__The problem__
Please repeat exactly the lines below from the line with "It is the high-speed" to the line with "Frame 399, 00:00:01.592", including both, and leave out every picture.

__Data section__
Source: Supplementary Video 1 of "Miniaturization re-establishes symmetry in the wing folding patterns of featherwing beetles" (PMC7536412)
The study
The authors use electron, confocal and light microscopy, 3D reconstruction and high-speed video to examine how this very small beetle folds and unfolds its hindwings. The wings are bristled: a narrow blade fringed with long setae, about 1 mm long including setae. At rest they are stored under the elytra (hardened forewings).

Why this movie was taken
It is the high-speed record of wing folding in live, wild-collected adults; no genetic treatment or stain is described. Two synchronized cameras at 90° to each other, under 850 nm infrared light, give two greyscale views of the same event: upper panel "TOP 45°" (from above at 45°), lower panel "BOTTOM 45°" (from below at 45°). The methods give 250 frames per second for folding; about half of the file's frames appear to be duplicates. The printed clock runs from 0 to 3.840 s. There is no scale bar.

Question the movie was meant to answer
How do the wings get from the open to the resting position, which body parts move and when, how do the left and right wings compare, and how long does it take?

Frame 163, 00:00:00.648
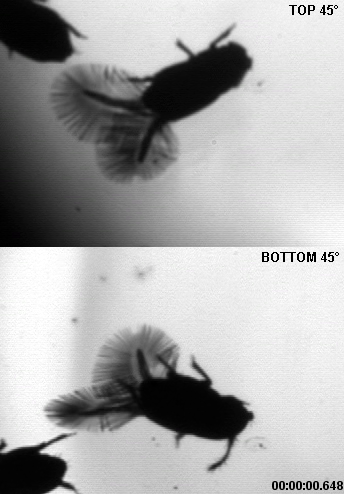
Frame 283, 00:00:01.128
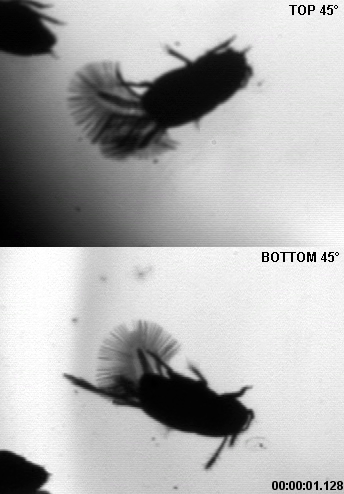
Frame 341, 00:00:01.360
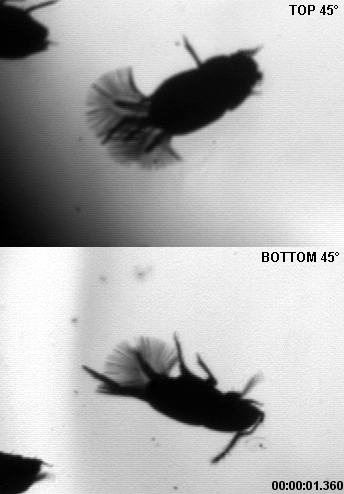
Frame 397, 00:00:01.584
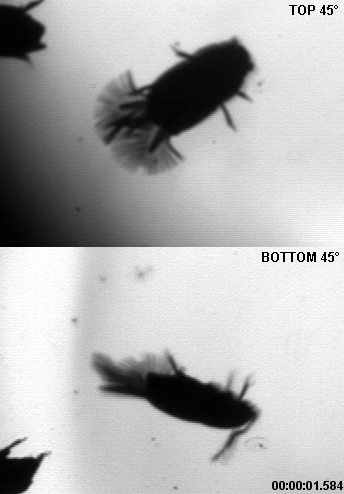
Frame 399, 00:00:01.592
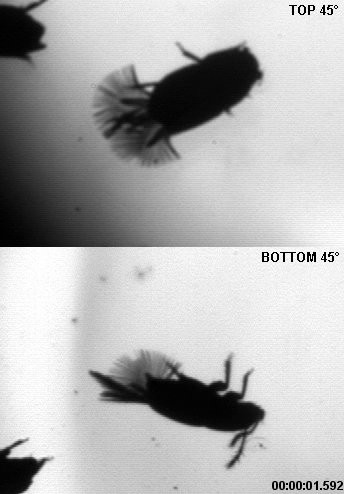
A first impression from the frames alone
The abdominal beat becomes larger and slower as the wings are stowed. The outward extremes recorded in the notes fall near 0.54, 0.85, 1.18, 1.50, 1.84, 2.19, 2.55, 2.95, 3.34 and 3.69 s. The intervals are about 0.31, 0.33, 0.32, 0.34, 0.35, 0.36, 0.40, 0.39 and 0.35 s. The swing also grows, from about an eighth of body depth early on to over a third by 2.19 s. The summary gives a single 0.35 s period and misses this drift. A rhythm that enlarges and slows while more wing enters the cleft could reflect rising load, sensory feedback from wing contact, or fatigue (inference). Body roll distorts the later amplitudes more than the timings.

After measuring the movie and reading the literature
Tiny beetle's wing-folding strokes slow only slightly
In one recorded folding of its feathery wings, a tiny beetle beats its abdomen about three times a second; the beat may lengthen by roughly a tenth, and the apparent growth in stroke size cannot be separated from the animal rolling relative to the camera.

What could not be tested comes first: there is one beetle and one folding event, no wingless animal, and the other movie lasts 0.071 s. No cause can be assigned.

A featherwing beetle tucks its bristled wings under closed elytra by beating its abdomen. The first reader said the beat grows larger and slower as the wings go in.

The beat is there. With every frame of the lower view aligned on the body, the rear ventral edge shows 10 of 10 outward extremes; the same detector on three columns nearer the head hits 5, 3 and 0. In the first three beats a neighbouring column moves too (r=0.91), so those are less cleanly tied to the tip. Over 48 settings the times match the reader's within 0.026 s.

The slowing is small. Nine intervals run 0.33, 0.32, 0.34, 0.35, 0.35, 0.34, 0.41, 0.36 and 0.36 s, a trend of 0.018 s per second, p=0.02, positive whichever is dropped. Against it: allowing for the poor timing of the first three extremes, the 95% range is -0.003 to +0.038; the six well-timed intervals give p=0.31 and inward extremes p=0.27. Simulations show that nine such intervals detect a drift of this size about three times in four, and half that drift far less often. I put lengthening in this event at about 60%.

The enlargement is not established. Projected swing rises from about 6 to about 9 pixels, 0.08 to at most 0.22 of body depth, short of the claimed third. At about 1.25 s the beetle rolls, shallower in the lower view and deeper in the upper, so the earlier strokes look foreshortened. After an approximate correction the early mean is 8.9 and the late mean 10.9 pixels, p 0.10-0.17. Raw swing follows the projection factor only weakly (r=0.28), so roll is not the whole account. The upper view gave no second trace.

Interval does follow exposed wing area (r=-0.68), but equally plain time (r=0.67), and the two are nearly one variable (r=-0.94). Load, contact feedback and fatigue are therefore untested.

The source paper already describes this stroke, with 7-10 beats in one phase and 4-5 in the next, lasting 2.62 and 1.71 s. Dividing gives midpoints of 0.31 and 0.38 s (my calculation), the same direction as here, though the ranges overlap. None of its four figures or the legends-only supplement plots the beat. Larger beetles fold by similar brushing. What remains is a nearly steady, known stroke, perhaps slightly slower late.

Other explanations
Timing rivals:
1. Constant period with jitter, about 40%. For: the non-significant subsets above and a slope range touching zero. Against: outward extremes p=0.02, all nine leave-one-out slopes positive. The subsets are also weakly powered, so they do not exclude a drift.

2. If lengthening is real, its cause is load, contact feedback or fatigue (about 15%, part of the 60%). For: interval falls as exposed wing area rises (r=-0.68; Spearman -0.86). Against: interval correlates equally with plain time (r=0.67), and wing area and time are nearly the same variable (r=-0.94), so this cannot be separated. The alternatives are a change of folding phase or the beetle's own movement: the longest interval (0.408 s) spans a lurch and roll, though dropping it leaves p=0.004.

3. Clock or duplicate-frame artefact, under 3%: all kept frames differ and the clock advances 8 ms per kept frame.

4. Leg, wing-base or whole-body motion read as abdomen: under 5% after 1.4 s; perhaps 15% for the first three beats, where a neighbouring column moves with the rear edge (r=0.91).

Amplitude rivals, judged separately: mainly body roll plus scatter, about 60%. For: roll seen in both views; the early-to-late ratio falls from 1.35 to about 1.2 after correction and is no longer significant. Against: raw amplitude tracks the projection factor only weakly (r=0.28), the correction is a crude elliptical model, and the corrected late mean is still higher (10.9 against 8.9 px). Real growth: about 40%.

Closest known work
PMC7536412 (opened, nearest): same species, same kind of recording, same abdominal stroke with beat counts and durations per phase. Left over as new: only cycle-by-cycle times in one event and a fragile 10% lengthening.

PMC11727282 (passages opened): Allomyrina dichotoma folds its wings by abdominal brushing, final phase about 1.677 s of 2.67 s; no drift of the stroke in the passages read.

PMC5852455 (passages opened): Harmonia axyridis, stroking abdomen and interlocking microtrichia; no stroke timing in the passages read.

Searches on rove-beetle, ladybird and earwig folding and on load-dependent slowing gave nothing closer. The rove-beetle and ladybird folding studies cited by the paper were not found in the open collection and not read. PMC8694699 (Drosophila grooming rhythm) was seen as abstract only and concerns another behaviour.

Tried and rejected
Upper view as an independent trace: abdomen hidden under elytra and wings and early alignment jumps, so no beat could be read; not evidence of absence. Extreme-tip columns (40-44) before 1.3 s: wing bases dominate the edge. Movie S2 as a control: too short. Regression of interval on exposed wing area: run, uninformative because wing area and time correlate at r=-0.94. Full 3D tip tracking was not possible; a two-view roll estimate from body depths was used.

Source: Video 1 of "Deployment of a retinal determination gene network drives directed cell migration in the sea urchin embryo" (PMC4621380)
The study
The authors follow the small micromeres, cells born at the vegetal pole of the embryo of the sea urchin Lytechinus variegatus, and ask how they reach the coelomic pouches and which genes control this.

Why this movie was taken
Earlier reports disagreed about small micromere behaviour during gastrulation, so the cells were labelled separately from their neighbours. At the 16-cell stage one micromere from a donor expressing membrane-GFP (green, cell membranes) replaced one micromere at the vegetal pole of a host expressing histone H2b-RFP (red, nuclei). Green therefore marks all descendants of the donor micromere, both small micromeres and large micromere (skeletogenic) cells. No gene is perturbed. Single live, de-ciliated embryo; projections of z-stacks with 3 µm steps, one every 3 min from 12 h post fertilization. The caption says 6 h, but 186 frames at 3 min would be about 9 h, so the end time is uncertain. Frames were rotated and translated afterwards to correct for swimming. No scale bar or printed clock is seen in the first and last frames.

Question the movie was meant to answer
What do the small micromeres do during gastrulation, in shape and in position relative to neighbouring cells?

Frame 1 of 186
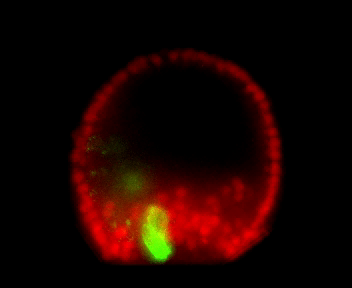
This is a gastrula-stage embryo at or near the start of gut formation: no archenteron tube is resolved yet. H2b-RFP nuclei outline a single-layered epithelium around the blastocoel, and more nuclei crowd in a low mound over the vegetal plate. Most of these are probably plate cells at other depths; some may be host skeletogenic cells that have already ingressed. The flat vegetal side is the edge of the recorded field, so neither the shape of the plate's outer surface nor the very first bending can be judged here.

At the fifth cleavage each micromere normally divides unequally. The large daughter founds skeletogenic cells, which leave the epithelium and build the skeleton. The small daughter divides once more, so the embryo has eight small micromeres, which later join the coelomic pouches and are thought to give rise to the germ line. They normally sit at the centre of the plate and go inward with the archenteron tip, so the question is whether they are carried passively or also move and change shape themselves.

The membrane-GFP descendants of the donor form an elongated group, brightest at its vegetal end and reaching inward. This group probably includes the small micromeres; its dimmer inner end could be small micromeres too, or skeletogenic siblings that have not yet left. The faint patches and bright specks deeper in the blastocoel and along one lateral wall are more likely ingressed skeletogenic siblings. GFP marks both lineages, so position and later behaviour must separate them.

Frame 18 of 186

__Expected output__
It is the high-speed record of wing folding in live, wild-collected adults; no genetic treatment or stain is described. Two synchronized cameras at 90° to each other, under 850 nm infrared light, give two greyscale views of the same event: upper panel "TOP 45°" (from above at 45°), lower panel "BOTTOM 45°" (from below at 45°). The methods give 250 frames per second for folding; about half of the file's frames appear to be duplicates. The printed clock runs from 0 to 3.840 s. There is no scale bar.

Question the movie was meant to answer
How do the wings get from the open to the resting position, which body parts move and when, how do the left and right wings compare, and how long does it take?

Frame 163, 00:00:00.648
Frame 283, 00:00:01.128
Frame 341, 00:00:01.360
Frame 397, 00:00:01.584
Frame 399, 00:00:01.592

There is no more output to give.